# [TASK GOAL]
These records contain pictures, which must be left out; copy exactly the lines from the one with "Frame 6 of 35" up to and including the one with "The central phagosomes".

= = = = = = =

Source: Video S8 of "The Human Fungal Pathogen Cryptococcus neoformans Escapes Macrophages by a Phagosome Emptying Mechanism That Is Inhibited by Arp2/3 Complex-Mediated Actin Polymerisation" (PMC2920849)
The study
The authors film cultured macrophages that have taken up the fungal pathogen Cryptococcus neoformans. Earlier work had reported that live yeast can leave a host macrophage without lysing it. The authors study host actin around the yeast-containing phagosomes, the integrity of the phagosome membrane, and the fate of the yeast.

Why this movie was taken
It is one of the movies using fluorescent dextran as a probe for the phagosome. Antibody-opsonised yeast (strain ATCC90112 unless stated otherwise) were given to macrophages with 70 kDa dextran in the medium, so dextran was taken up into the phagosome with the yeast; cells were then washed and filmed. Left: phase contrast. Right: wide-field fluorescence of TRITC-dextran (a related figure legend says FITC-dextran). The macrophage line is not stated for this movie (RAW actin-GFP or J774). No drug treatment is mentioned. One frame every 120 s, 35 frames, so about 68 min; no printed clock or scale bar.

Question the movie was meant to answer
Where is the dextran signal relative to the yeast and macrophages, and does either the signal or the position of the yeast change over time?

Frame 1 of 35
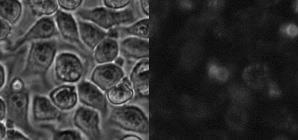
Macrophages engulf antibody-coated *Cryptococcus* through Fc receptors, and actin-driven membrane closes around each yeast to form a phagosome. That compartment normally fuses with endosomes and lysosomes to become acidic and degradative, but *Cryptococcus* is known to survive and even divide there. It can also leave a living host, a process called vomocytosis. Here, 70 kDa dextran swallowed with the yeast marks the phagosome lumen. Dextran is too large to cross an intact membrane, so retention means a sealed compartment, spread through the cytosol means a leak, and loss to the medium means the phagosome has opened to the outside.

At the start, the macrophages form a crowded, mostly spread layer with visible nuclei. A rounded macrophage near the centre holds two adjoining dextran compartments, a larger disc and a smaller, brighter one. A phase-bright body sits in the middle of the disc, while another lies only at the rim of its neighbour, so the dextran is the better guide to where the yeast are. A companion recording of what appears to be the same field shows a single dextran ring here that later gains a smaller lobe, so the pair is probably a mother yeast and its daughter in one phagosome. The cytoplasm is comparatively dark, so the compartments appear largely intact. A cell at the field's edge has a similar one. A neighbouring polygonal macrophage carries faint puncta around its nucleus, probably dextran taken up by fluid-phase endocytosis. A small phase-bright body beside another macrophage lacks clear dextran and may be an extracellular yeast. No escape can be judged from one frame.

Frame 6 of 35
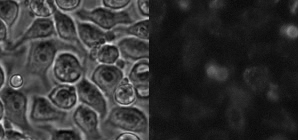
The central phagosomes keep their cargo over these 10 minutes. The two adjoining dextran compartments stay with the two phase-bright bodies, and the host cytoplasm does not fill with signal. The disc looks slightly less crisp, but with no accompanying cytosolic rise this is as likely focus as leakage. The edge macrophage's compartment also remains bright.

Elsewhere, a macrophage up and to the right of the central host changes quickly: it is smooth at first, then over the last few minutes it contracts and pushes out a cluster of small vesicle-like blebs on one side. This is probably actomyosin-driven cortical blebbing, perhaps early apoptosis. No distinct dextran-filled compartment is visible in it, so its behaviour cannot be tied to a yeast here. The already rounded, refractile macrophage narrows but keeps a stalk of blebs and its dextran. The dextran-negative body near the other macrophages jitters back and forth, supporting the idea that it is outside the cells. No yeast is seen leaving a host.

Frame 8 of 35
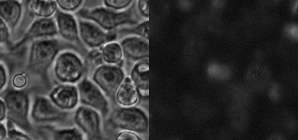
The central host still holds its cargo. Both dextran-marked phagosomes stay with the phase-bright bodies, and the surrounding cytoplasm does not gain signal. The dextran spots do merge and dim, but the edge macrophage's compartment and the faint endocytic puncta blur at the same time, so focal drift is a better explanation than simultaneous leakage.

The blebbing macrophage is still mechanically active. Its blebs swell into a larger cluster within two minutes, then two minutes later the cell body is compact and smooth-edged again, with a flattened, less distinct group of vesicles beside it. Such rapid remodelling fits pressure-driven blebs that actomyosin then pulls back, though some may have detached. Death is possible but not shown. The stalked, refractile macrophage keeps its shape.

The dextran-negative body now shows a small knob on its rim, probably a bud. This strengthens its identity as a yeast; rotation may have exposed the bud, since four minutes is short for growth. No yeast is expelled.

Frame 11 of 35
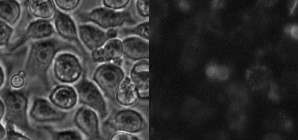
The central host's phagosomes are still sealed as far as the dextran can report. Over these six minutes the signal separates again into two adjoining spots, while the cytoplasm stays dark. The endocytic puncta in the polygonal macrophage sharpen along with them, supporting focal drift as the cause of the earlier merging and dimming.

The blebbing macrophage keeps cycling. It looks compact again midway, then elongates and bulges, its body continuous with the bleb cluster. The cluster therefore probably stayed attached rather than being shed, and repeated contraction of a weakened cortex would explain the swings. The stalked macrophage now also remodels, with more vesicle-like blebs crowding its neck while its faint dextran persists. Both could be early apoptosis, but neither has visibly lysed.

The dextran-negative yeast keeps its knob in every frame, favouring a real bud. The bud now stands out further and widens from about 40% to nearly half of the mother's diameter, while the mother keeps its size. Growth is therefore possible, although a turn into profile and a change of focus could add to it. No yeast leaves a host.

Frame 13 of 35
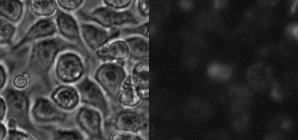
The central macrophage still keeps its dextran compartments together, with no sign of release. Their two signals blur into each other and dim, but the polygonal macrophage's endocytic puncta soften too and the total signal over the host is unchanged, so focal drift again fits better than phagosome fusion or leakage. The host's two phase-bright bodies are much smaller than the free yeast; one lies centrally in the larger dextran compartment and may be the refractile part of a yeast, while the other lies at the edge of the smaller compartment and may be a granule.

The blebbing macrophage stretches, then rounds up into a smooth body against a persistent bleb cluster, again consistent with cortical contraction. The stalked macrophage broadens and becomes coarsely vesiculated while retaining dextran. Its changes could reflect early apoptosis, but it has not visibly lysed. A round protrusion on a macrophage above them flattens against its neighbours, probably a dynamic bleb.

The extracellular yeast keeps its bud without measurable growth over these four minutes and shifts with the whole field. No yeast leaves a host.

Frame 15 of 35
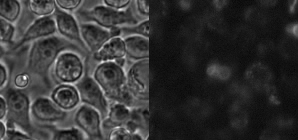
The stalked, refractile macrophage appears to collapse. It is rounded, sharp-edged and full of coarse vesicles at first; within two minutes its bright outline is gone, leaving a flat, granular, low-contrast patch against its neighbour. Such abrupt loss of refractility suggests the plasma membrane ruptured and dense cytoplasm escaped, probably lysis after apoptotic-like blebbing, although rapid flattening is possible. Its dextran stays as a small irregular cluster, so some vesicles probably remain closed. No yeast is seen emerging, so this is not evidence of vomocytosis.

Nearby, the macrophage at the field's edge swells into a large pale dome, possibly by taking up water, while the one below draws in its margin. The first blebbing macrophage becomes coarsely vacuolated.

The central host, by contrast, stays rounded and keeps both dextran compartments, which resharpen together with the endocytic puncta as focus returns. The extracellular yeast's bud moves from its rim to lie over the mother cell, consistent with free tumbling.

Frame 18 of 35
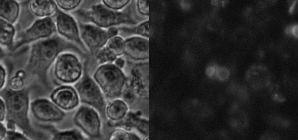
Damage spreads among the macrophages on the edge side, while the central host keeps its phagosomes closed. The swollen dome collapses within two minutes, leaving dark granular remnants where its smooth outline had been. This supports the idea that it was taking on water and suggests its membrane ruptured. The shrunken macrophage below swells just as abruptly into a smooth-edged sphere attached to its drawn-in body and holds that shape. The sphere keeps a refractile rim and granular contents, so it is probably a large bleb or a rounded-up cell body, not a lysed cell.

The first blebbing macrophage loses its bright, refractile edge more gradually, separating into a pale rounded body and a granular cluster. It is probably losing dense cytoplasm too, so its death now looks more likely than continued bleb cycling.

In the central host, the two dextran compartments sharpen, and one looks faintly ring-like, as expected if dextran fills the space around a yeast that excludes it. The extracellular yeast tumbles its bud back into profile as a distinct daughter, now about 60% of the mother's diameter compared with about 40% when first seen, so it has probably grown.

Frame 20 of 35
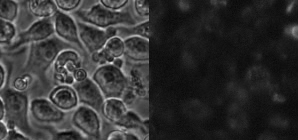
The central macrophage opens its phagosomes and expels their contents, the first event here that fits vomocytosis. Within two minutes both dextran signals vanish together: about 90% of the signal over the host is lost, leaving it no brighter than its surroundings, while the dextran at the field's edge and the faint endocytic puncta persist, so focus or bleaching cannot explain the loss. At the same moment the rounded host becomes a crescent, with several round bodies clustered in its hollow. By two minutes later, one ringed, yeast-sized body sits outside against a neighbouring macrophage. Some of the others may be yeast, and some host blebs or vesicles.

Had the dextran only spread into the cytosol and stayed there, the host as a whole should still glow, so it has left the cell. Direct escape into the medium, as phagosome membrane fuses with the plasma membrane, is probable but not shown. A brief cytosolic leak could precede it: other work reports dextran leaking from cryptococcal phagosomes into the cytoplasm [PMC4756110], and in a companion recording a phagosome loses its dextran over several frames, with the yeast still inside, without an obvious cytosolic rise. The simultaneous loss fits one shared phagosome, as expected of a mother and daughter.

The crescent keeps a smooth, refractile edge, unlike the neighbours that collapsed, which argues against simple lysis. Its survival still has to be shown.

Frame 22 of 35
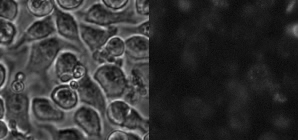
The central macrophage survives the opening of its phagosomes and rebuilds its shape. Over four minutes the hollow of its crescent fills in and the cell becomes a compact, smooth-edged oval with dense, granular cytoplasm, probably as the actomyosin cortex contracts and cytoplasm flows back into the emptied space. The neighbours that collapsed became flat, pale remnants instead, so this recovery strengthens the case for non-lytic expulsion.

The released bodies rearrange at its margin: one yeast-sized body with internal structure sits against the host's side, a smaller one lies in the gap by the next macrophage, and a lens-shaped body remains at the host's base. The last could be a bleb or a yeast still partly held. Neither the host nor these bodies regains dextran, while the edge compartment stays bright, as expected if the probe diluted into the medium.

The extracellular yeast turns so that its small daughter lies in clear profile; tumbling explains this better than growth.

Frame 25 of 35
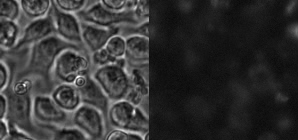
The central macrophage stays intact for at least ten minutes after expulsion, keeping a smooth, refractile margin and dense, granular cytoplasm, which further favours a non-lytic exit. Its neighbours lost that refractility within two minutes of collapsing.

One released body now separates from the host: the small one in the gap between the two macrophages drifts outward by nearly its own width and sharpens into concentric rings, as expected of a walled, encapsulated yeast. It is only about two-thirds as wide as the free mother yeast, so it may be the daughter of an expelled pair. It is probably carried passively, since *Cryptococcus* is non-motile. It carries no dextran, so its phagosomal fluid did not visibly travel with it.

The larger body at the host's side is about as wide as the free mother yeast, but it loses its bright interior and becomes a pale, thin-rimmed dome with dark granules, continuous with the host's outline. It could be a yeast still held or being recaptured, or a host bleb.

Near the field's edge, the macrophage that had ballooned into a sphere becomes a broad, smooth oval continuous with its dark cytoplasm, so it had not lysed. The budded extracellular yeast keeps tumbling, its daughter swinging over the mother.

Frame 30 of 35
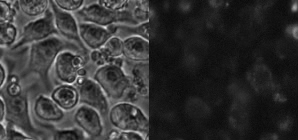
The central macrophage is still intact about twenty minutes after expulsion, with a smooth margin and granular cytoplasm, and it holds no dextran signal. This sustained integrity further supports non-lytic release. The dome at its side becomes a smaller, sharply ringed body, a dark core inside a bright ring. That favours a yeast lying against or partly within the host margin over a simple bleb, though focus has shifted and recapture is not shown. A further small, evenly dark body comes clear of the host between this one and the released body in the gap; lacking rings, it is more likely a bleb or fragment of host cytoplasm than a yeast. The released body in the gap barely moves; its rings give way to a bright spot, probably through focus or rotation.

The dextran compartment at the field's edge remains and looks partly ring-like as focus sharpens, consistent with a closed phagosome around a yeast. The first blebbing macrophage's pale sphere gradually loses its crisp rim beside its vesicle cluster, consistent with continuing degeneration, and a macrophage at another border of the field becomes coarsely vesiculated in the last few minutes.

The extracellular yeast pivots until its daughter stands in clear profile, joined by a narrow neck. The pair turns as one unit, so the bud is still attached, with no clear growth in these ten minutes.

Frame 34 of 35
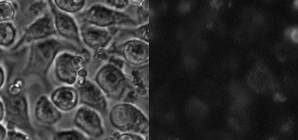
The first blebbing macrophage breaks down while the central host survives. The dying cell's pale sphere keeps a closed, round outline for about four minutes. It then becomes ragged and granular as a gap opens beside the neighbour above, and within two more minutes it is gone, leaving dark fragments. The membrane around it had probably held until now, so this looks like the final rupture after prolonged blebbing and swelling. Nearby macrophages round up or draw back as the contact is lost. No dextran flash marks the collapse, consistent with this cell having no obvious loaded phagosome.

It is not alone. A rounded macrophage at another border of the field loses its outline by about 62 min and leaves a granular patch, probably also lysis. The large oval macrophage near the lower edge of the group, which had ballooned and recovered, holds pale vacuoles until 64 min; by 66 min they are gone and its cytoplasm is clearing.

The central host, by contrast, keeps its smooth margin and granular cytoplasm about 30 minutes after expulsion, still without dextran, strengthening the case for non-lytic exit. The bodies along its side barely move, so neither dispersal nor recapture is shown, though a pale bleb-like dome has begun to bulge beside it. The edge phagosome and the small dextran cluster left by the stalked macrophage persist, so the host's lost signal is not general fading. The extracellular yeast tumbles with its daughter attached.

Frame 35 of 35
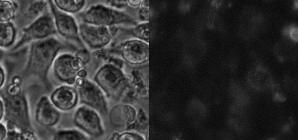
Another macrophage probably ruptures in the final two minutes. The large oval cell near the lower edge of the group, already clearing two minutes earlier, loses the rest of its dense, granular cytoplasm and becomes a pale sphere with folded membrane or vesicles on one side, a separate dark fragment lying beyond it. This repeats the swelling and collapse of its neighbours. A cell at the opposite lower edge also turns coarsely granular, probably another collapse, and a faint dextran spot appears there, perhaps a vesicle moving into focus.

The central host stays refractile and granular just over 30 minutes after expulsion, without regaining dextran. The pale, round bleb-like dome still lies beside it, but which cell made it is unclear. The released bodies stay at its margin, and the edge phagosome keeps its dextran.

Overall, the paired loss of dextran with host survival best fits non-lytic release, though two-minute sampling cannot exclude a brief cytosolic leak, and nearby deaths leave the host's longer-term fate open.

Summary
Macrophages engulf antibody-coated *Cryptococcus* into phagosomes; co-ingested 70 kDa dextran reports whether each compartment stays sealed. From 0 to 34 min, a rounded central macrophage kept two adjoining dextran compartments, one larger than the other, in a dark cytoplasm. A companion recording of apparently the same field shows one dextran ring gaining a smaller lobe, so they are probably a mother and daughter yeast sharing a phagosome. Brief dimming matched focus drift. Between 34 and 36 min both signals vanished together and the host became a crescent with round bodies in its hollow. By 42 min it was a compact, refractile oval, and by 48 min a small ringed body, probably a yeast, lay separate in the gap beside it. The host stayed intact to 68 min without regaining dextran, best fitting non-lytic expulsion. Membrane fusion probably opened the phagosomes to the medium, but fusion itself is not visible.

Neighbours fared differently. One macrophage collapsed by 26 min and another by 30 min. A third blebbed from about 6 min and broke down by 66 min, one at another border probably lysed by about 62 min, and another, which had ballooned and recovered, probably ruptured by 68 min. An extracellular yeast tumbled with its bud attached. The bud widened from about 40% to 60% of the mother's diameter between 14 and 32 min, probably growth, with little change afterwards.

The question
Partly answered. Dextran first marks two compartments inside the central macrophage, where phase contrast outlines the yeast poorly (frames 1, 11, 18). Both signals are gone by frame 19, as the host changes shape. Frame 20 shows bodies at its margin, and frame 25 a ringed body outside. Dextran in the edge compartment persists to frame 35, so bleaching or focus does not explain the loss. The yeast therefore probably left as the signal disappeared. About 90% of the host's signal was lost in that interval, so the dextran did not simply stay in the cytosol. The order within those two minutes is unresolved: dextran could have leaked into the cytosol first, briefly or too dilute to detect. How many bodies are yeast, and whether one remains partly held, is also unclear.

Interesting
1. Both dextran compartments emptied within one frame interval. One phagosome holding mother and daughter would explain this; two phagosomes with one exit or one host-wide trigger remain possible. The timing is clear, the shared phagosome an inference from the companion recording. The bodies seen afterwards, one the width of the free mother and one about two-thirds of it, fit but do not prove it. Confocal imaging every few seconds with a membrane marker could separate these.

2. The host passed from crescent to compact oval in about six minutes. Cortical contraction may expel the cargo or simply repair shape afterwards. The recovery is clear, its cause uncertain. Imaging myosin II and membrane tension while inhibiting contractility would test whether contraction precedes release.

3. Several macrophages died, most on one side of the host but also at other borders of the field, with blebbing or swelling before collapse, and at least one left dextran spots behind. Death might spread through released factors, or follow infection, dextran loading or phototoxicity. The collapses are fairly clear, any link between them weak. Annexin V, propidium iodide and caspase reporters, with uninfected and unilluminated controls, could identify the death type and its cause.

= = = = = = =

# [ANSWER SPACE]
Frame 6 of 35
The central phagosomes keep their cargo over these 10 minutes. The two adjoining dextran compartments stay with the two phase-bright bodies, and the host cytoplasm does not fill with signal. The disc looks slightly less crisp, but with no accompanying cytosolic rise this is as likely focus as leakage. The edge macrophage's compartment also remains bright.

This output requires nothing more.